Plaintiff Tracy Allen appeals as of right the circuit court’s order granting defendants’
motions for summary disposition pursuant to MCR 2.116(C)(7). We affirm.
Plaintiff contracted with Brody-Bilt Construction Co., Inc. (Brody-Bilt), for a home
remodeling project. Apparently, Brody-Bilt neglected to properly install the booster fans in the
furnace and the heat registers. After numerous conversations with defendants without redress,
plaintiff filed a breach of contract action against Brody-Bilt in the small claims division of the
district court. Brody-Bilt subsequently removed the action to the civil division.
On May 8, 2001, plaintiff filed an amended complaint against Brody-Bilt with the district
court for breach of contract, breach of express warranty, and violation of the Michigan
Consumers Protection Act, (MCPA), MCL 445.901 et seq. Notably, plaintiff’s complaint did not
name Brody-Bilt & Sons Const. Inc. (Brody-Bilt & Sons), as a defendant. At the final settlement
conference, the attorney for Brody-Bilt entered a voluntary default with the district court because
he was informed that the company was ceasing operations. Thereafter, plaintiff requested that
judgment also be entered against Brody-Bilt & Sons because it was the continuation, successor,
transferee, and/or assignee of Brody-Bilt. The district court held that default could not be
entered against Brody-Bilt & Sons because plaintiff failed to file a motion to add or substitute it
as a party in the action. A judgment of $9,690.36 was entered against Brody-Bilt.

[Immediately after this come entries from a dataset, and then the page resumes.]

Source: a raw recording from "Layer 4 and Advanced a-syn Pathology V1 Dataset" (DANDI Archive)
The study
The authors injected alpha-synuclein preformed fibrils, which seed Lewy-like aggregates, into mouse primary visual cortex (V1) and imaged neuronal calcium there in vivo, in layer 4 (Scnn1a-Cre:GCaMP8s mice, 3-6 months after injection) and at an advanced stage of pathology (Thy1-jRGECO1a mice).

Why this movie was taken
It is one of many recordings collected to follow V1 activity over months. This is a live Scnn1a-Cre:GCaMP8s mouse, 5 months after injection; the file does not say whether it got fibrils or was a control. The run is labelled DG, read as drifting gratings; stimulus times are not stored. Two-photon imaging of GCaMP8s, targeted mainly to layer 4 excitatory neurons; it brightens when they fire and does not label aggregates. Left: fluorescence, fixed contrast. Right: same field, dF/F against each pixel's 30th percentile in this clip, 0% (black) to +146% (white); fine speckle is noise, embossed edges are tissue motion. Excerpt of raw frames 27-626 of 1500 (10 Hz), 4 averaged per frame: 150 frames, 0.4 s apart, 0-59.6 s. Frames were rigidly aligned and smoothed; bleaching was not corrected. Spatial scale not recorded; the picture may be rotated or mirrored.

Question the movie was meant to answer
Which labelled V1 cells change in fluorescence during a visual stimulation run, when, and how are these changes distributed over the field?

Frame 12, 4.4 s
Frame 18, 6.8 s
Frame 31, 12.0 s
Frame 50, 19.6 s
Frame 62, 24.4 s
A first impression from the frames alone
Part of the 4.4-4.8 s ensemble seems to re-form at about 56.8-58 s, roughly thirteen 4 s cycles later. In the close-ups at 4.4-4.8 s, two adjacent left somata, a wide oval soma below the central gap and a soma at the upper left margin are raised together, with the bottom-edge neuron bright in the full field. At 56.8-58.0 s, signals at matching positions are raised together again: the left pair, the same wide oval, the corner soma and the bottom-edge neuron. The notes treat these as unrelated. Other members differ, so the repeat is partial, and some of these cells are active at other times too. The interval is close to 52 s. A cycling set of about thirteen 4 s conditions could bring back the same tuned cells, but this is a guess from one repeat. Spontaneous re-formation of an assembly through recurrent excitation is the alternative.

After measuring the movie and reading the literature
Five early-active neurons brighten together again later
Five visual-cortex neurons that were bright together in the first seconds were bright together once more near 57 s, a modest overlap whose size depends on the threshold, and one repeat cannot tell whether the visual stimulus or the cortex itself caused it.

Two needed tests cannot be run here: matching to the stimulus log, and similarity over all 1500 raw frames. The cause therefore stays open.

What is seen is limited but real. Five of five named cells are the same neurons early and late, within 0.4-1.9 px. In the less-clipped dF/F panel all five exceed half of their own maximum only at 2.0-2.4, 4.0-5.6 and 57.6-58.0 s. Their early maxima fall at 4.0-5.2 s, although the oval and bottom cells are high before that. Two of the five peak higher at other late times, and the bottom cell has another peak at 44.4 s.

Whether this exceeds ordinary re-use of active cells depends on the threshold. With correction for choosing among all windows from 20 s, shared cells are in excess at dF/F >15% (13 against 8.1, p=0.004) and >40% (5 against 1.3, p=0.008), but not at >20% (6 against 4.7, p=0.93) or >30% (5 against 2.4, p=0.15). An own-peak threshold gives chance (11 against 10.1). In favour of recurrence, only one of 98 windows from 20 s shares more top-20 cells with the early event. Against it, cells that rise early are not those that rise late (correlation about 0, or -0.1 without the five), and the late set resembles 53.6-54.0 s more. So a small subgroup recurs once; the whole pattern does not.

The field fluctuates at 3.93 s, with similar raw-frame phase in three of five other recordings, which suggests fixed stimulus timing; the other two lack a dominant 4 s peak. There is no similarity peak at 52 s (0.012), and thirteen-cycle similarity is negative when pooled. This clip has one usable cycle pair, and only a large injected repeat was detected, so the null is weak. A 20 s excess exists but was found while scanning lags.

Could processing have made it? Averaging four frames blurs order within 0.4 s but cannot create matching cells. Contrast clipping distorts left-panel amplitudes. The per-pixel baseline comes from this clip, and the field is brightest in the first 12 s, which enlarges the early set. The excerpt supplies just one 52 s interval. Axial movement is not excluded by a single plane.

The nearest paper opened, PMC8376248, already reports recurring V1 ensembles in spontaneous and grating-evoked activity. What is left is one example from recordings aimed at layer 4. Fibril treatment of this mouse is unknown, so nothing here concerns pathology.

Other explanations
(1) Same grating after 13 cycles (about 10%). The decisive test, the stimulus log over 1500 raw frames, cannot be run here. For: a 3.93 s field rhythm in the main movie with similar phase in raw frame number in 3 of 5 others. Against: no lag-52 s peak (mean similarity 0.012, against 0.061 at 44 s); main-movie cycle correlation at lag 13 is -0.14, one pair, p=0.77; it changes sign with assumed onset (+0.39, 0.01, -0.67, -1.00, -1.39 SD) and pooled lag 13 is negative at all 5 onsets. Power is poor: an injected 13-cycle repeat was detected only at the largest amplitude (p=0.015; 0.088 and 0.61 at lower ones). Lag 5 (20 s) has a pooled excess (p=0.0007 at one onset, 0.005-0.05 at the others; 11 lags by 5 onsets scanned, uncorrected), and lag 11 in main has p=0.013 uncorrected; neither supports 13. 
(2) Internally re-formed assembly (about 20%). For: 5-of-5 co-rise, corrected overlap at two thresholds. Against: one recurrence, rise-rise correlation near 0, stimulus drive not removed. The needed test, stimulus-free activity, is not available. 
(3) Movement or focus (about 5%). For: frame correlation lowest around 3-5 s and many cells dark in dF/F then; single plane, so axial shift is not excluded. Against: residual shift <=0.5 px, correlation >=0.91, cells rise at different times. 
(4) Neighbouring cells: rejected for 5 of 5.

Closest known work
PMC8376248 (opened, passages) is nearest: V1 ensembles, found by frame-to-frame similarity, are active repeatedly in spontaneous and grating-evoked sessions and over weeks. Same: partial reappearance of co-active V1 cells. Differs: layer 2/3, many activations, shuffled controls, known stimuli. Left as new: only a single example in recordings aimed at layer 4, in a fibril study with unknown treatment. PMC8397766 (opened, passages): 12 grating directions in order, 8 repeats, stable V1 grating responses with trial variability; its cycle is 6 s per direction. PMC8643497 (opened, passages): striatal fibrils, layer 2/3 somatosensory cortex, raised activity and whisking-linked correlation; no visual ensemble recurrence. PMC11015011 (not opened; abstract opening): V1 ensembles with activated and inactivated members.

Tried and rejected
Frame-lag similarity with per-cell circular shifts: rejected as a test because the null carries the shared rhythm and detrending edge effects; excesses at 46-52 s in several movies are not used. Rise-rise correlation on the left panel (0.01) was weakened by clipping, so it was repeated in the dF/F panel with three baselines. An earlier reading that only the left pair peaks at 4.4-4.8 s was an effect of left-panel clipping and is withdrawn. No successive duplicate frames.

Plaintiff subsequently filed a complaint in circuit court against Brody-Bilt, Brody-Bilt &
Sons, Morton Brody, Michael Brody, and Vlad Brody. In her complaint, plaintiff alleged
account stated regarding the unsatisfied district court judgment, fraud and deceit, and violation of
-1-
the MCPA for engaging in unfair, unconscionable, and deceptive acts and practices. Defendants
filed motions for summary disposition pursuant to MCR 2.116(C)(6), (7), (8), and (10). The
circuit court granted defendants’ request for summary disposition.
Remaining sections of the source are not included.